Task statement -
Copy out every line of the records in which "study" can be found.

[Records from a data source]
Segment Open

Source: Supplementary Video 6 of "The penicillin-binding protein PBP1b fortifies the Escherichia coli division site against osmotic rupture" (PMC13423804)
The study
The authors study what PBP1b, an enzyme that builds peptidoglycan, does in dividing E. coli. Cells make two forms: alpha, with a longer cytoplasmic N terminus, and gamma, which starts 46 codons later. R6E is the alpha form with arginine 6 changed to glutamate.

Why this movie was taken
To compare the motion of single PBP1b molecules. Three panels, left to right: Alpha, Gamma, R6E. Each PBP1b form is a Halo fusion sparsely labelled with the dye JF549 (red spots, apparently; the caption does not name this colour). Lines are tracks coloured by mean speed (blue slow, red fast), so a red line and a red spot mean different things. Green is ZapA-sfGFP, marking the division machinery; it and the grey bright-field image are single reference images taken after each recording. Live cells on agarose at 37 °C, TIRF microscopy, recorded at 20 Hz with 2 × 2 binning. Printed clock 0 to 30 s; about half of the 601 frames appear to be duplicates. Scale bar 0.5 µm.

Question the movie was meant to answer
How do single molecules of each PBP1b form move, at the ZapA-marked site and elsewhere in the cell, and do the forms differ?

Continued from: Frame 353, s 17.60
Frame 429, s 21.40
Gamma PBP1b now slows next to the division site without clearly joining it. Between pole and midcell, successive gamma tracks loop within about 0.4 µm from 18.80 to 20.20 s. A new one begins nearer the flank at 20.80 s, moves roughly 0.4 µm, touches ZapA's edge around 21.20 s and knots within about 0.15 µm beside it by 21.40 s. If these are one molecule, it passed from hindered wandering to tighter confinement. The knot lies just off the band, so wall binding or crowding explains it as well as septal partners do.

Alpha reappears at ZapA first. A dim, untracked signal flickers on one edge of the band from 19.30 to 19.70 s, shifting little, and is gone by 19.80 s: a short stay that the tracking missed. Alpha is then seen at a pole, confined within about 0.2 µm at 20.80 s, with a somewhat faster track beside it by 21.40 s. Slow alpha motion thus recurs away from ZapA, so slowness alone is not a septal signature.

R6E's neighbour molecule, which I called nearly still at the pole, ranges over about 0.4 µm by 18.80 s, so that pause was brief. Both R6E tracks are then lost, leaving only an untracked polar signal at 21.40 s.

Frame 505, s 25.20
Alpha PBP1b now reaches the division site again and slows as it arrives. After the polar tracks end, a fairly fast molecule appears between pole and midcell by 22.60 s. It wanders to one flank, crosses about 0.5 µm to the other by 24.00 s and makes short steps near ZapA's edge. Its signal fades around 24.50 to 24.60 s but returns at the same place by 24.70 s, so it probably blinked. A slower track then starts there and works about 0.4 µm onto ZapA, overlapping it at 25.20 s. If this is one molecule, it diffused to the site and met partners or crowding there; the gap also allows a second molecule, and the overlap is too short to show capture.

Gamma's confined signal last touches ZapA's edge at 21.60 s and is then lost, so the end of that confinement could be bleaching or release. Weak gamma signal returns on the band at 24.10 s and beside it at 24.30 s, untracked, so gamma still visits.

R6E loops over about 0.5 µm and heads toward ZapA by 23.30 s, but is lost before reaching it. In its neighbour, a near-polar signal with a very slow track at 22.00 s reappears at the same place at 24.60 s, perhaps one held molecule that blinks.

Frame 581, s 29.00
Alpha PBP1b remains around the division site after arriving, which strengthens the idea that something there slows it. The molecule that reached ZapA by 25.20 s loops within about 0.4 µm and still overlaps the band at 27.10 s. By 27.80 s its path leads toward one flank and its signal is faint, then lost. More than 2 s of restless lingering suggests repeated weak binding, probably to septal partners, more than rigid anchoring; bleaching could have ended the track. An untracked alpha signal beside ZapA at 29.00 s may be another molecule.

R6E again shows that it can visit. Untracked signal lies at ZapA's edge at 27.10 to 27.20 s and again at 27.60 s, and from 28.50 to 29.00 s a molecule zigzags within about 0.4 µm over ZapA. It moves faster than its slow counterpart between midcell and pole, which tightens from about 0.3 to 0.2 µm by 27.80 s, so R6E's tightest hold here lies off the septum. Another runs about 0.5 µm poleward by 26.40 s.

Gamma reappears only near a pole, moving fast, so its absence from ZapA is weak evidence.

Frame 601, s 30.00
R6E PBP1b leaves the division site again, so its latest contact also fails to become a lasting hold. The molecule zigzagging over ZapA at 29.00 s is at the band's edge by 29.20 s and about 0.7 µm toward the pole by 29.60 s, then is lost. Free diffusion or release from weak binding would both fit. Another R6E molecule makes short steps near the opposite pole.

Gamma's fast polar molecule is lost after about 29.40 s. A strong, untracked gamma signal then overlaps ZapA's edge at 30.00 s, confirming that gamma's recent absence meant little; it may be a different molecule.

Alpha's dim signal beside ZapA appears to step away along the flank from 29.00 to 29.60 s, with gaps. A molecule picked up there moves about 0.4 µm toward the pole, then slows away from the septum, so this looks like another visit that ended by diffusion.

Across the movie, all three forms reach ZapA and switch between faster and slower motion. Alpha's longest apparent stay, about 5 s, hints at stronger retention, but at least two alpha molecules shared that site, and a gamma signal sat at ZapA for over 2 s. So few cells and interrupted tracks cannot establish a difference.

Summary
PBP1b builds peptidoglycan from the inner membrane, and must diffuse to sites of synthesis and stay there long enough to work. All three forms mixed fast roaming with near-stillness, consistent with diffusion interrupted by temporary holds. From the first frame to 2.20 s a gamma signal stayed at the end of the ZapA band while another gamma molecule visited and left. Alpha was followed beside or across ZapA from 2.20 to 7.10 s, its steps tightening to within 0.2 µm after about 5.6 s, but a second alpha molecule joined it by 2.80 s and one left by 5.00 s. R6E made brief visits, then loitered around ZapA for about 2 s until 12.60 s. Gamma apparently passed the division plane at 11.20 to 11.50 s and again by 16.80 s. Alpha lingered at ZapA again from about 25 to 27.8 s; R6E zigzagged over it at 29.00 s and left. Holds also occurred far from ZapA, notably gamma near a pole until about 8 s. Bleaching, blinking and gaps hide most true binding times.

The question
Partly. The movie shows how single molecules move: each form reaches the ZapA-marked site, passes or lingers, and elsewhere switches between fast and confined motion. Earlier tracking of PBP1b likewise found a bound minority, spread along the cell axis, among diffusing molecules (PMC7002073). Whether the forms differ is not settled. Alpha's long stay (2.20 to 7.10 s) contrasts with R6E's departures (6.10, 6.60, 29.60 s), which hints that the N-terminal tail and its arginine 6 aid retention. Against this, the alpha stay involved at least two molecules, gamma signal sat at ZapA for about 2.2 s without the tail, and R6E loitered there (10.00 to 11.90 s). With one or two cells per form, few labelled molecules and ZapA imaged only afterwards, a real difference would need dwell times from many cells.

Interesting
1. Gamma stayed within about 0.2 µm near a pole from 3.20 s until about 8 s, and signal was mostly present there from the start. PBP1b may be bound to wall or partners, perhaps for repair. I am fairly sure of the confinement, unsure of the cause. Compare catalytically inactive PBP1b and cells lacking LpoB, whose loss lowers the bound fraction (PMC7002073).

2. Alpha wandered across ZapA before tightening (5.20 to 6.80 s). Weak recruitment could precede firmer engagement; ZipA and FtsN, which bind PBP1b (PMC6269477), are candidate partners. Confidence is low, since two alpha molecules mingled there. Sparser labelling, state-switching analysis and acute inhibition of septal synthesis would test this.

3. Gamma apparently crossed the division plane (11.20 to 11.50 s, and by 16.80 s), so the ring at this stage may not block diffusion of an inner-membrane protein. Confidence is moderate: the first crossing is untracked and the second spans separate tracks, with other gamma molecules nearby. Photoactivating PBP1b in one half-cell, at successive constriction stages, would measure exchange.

Segment Closed

Solution for this exercise -
The study
The authors study what PBP1b, an enzyme that builds peptidoglycan, does in dividing E. coli. Cells make two forms: alpha, with a longer cytoplasmic N terminus, and gamma, which starts 46 codons later. R6E is the alpha form with arginine 6 changed to glutamate.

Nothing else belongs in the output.